The graphic work was quite simple with the Tetris game. Graphic objects are simply declared as small bitmap objects (as often with graphic games objects). I also paste here the tetris block and tetris stack declaration as an implementation overview :
const uint8_t blockI[2] = {
B1111,
B0000
};
const uint8_t blockO[2] = {
B0011,
B0011
};
const uint8_t blockT[2] = {
B0010,
B0111
};
const uint8_t blockS[2] = {
B0011,
B0110
};
const uint8_t blockZ[2] = {
B0110,
B0011
};
const uint8_t blockJ[2] = {
B0111,
B0100
};
const uint8_t blockL[2] = {
B0111,
B0001
};
struct RGB {
byte r;
byte g;
byte b;
};
class tBlock { // tetris block
private:
RGB color;
void minmax(int _x, int _y);
public:
int x0;
int y0;
uint8_t *b;
int x_max;
int y_xmax;
int x_min;
int y_xmin;
int rotation;
int width;
int height;
bool blockedRotation;
bool blockedDown;
bool blockedRight;
bool blockedLeft;
tBlock(uint8_t _b[2], RGB _c, int _x0, int _y0);
void draw(Adafruit_NeoMatrix *_m);
void moveDown(void);
void moveRight(void);
void moveLeft(void);
void rotate(void);
void freeze(void);
void unfreeze(void);
void reset(void);
};
class tStack { // tetris stack
private:
uint8_t stack[TETRIS_STACK_HEIGHT];
bool empty;
RGB color;
int height(int c);
void removeLine(int i);
public:
tStack(RGB _c);
bool contact(tBlock *_b);
bool merge(tBlock *_b);
void moveDown(tBlock *b);
int searchFullLines(void);
void animeFullLine(Adafruit_NeoMatrix *_m, int i);
int removeFullLines(Adafruit_NeoMatrix *_m);
void clean(void);
void dump(void);
void draw(Adafruit_NeoMatrix *_m);
};
Sound and MusicA very small research allowed to find github contributions to the well known tetris music for arduino boards.
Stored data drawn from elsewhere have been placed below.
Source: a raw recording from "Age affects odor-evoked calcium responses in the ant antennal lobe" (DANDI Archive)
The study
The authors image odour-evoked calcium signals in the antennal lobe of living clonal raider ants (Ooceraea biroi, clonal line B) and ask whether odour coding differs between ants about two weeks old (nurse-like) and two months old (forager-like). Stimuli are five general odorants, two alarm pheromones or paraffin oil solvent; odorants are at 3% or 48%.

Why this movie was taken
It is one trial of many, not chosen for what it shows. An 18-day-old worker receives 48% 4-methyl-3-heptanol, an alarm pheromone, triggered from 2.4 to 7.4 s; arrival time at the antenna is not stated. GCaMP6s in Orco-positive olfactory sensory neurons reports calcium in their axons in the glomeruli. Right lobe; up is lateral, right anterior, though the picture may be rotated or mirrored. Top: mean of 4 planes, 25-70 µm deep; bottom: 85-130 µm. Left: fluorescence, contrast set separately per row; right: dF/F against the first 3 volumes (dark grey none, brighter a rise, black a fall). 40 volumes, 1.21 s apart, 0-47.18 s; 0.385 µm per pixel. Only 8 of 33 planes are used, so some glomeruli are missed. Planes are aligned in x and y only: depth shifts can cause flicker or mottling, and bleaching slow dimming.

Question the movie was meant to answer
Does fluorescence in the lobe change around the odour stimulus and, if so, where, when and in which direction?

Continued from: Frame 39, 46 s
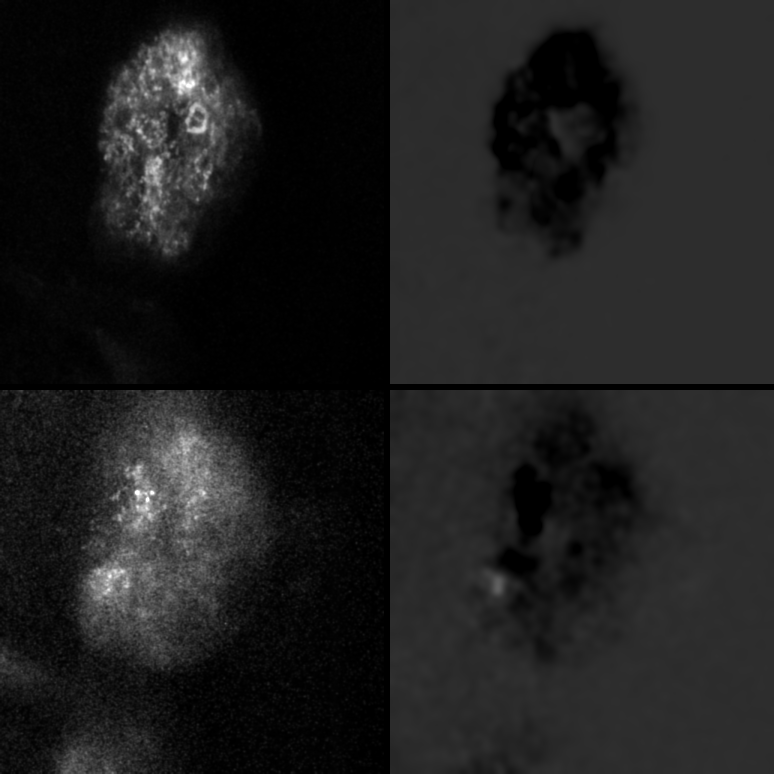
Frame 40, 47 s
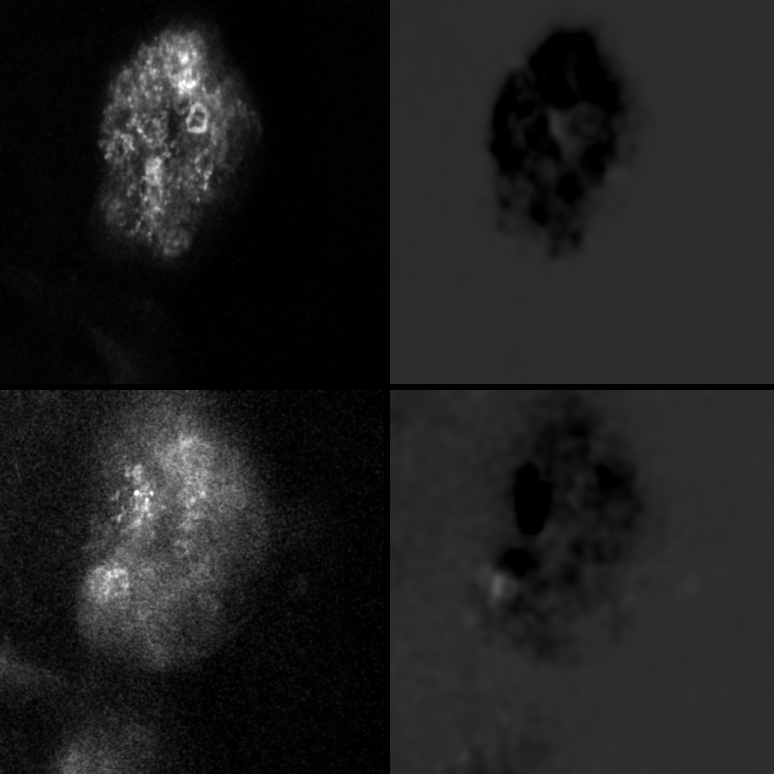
The sensory axons end the recording without a new odour response, about 40 s after the trigger ended. Little changes in this last volume, and what does is no larger than earlier flicker. The less-dimmed island around the bright-ringed shallow glomerulus narrows slightly, as displacement could produce. The rise on the bright-edged deep glomerulus stays small, on its rim and beside a fall. The compact deep cluster keeps its bright puncta and its strong reduction. A similar loss occurs in this ant's solvent trial, so the pheromone need not cause it; drift, bleaching and lower resting calcium all still fit.

Axons at the deep medial edge remain below their starting level, like the neuropil around them. Their earlier transient, appearing by 8 s, strongest around 11 to 13 s and gone by 29 s, is this trial's clearest response to 4-methyl-3-heptanol. It also occurs in another pheromone trial of the same ant, and is missing from its solvent trial. Weaker foci on the anterior side and at the posterior edge accompany it, so a few glomeruli probably responded, matching the sparse alarm-pheromone responses reported in this species. The widespread falls mostly reflect brain movement, with bleaching perhaps adding to the slow part, and are not evidence of inhibition.

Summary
In the antennal lobe, sensory axons from the antenna end in glomeruli, where odour-driven spikes admit calcium and release transmitter onto downstream neurons. At rest, several shallow glomeruli appear as bright rings, which fits terminals concentrated in an outer rind, as in honeybees (PMC4148592). After the 2.4–7.4 s trigger, axons at the deep lobe's nominal medial edge showed a local calcium signal. It was faint at 8 s, strongest around 11–13 s at about 65% above baseline, weaker by 23 s and gone by 29 s. Fainter rises on the anterior side and at the posterior edge, and a compact spot outside the lobe beyond its medial edge, accompanied it. This fits a few glomeruli responding to 4-methyl-3-heptanol, with the delay probably reflecting odour delivery.

Meanwhile the brain probably moved in depth, abruptly at 6, 18, 31 and 34 s and by smaller amounts at other times, so signal fell and partly recovered across both depths as glomerular outlines changed. A compact deep cluster fell gradually from about 10 s and stayed low to 47 s. A second rise, on a bright-edged deep glomerulus, mostly followed the appearance of its rim.

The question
Yes, fluorescence changes around the stimulus, in both directions. The clearest rise is at the deep medial edge: absent at 0 s, clear at 12 s, weak at 23 s and absent at 35 and 47 s. Displacement does not explain it well, because when the brain took up nearly the same position the patch was low at 6 s but raised at 10 s, and raised at 18 s but low at 31 and 34 s. The same focus rises with similar timing in another trial of this ant with the pheromone, and not in its solvent trial. Two other ants also show medial-edge rises to this pheromone. The weak anterior and posterior-edge rises repeat too, but the bright-edged glomerulus's rise does not repeat in this ant, so it is probably mainly movement. Falls are wider, in both depths, and several reverse within one or two volumes (18–19 s, 33–35 s), which points mainly to movement rather than inhibition. No shallow axons show a convincing rise. Unsampled glomeruli could have responded, and one solvent trial, cut at a slightly different position, is a limited control.

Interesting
1. The medial-edge signal started about 5 s after the trigger and lasted until about 29 s. A 5 s pulse delayed by that much would reach the antenna at roughly 7–12 s, so the peak may fall near the pulse's end, yet the tail is still long. This could mean lingering odour or sustained receptor firing, giving a prolonged alarm signal. Confidence in an odour response is fairly high, in sustained firing low. Odour measurements at the antenna and receptor-neuron recordings would test it.

2. A compact spot outside the imaged lobe rose and faded with the medial-edge patch, here and in the repeat pheromone trial. It may be the matching glomerulus of the opposite lobe, driven by the other antenna. Confidence that it follows the odour is moderate, in its identity low. Imaging both lobes while stimulating one antenna would test it.

3. The compact deep cluster lost signal lastingly, even when its puncta were sharp. A similar loss in the solvent trial argues against a pheromone effect; bleaching, slow drift or falling resting calcium remain. Confidence in the loss is high, in a biological cause low. Imaging without odour at several laser powers, with a calcium-insensitive reference fluorophore, would separate these.

4. The brain seemed to return to similar displaced positions, with the posterior shallow ring re-forming at 6, 10, 18, 31 and 34 s. Muscle contraction or haemolymph pumping could do this, perhaps altered by alarm. Confidence is moderate for recurrence and very low for a link to alarm. Faster volumes with simultaneous body video, comparing pheromone with solvent, would test it.

I kindly hacked what I found in order the music to play and not to block the game.
Music is something that can benefit from great SRAM usage optimization. As all music is known before the program to run, it means all music or FX sounds is static data we can store on Flash Memory rather than on SRAM using the PROGMEM feature of the Arduino UNO board.
What to do next ?Fix a couple of bugs (the ghost brick feature, you need play!)
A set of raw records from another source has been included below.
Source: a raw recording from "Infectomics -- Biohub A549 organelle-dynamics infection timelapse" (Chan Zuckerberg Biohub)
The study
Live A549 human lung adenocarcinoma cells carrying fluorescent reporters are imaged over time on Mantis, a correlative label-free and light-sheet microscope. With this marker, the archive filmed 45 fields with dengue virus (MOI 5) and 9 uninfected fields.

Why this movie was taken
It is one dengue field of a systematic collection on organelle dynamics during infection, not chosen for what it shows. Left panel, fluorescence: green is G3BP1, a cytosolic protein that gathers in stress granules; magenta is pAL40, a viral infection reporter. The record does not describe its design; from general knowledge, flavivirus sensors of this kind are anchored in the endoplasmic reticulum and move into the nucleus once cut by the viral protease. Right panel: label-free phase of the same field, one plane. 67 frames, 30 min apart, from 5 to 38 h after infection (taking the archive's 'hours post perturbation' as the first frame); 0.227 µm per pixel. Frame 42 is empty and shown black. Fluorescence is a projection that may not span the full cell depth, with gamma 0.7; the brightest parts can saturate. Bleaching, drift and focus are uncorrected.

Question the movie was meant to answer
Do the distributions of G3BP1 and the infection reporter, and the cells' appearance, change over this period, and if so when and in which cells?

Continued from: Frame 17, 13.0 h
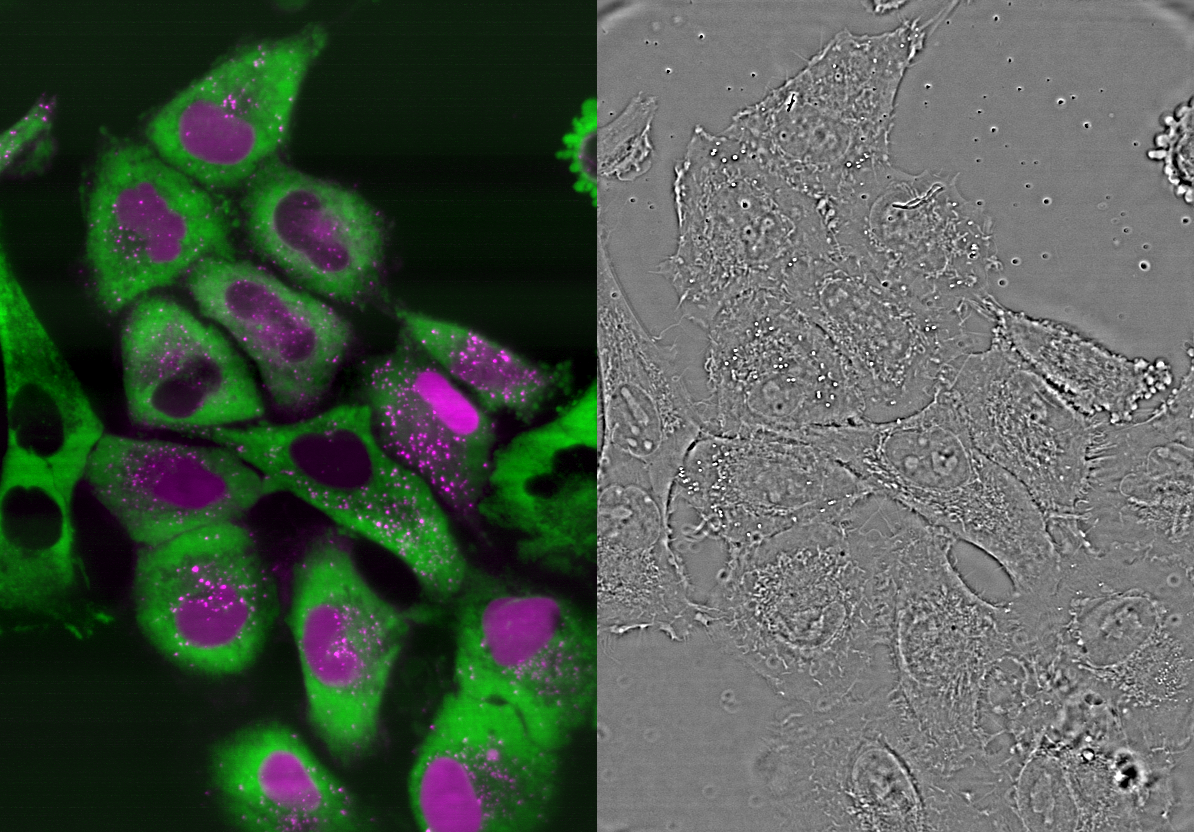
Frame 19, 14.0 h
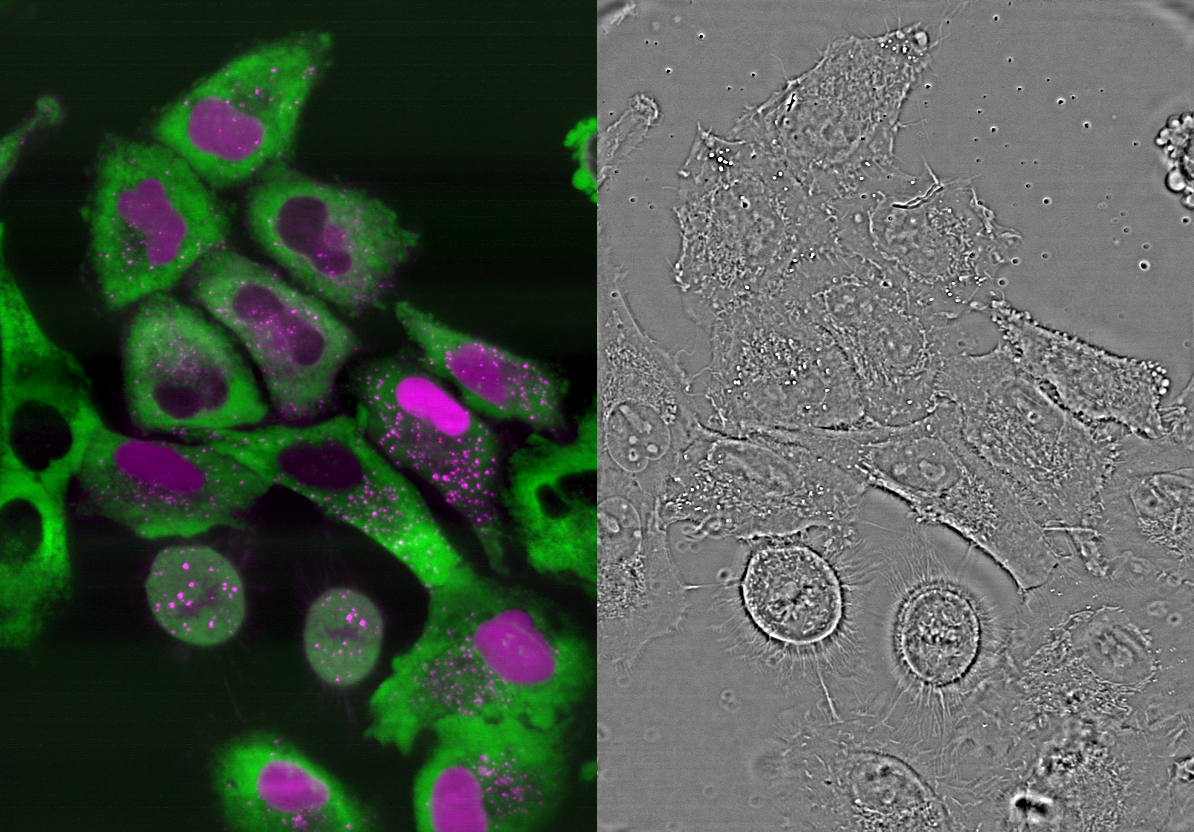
Two neighbouring cells below the gap enter mitosis almost together. In one, pAL40 has already fallen in the nucleus and risen in the cytoplasm by 13.5 h, while G3BP1 still outlines the nucleus, so export or early leakage through nuclear pores probably precedes full envelope breakdown. By 14 h both have rounded on retraction fibres, with G3BP1 and diffuse pAL40 mixed throughout and a central band excluding them, probably chromosomes gathered at a metaphase plate. Their nuclear signal was therefore largely soluble reporter inside the nucleus, not just overlying vesicles. Both nuclei had accumulated it over the preceding hours, so these are probably cells in which protease had already released reporter, and they still divide. pAL40 puncta survive as fewer, larger spots.

The brightest gap daughter keeps its very strong nuclear pAL40, so its gain is sustained. Its sister's nucleus now stands modestly above its cytoplasm; flattening may have unmasked this, so a delayed response is only possible.

A neighbour extends a ruffled lamella into the vacated space. G3BP1 forms no clear granules; the brighter end of the wedge-shaped cell is probably thickening or overlap.

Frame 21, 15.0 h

Remove the cheat button in this tetris game (would you find it ?)
Short term
Work on the game storage on an SD card. Would need to have a specific program on board to be able load a game.
Add a second joystick to this prototype (split the screen in 2 parts, bottom of the tetris stack in the middle of the screen, when a user complete a line it pushes a line into other player screen).
Long term
Investigate Arduino UNO with wifi and think about network gaming prototypes.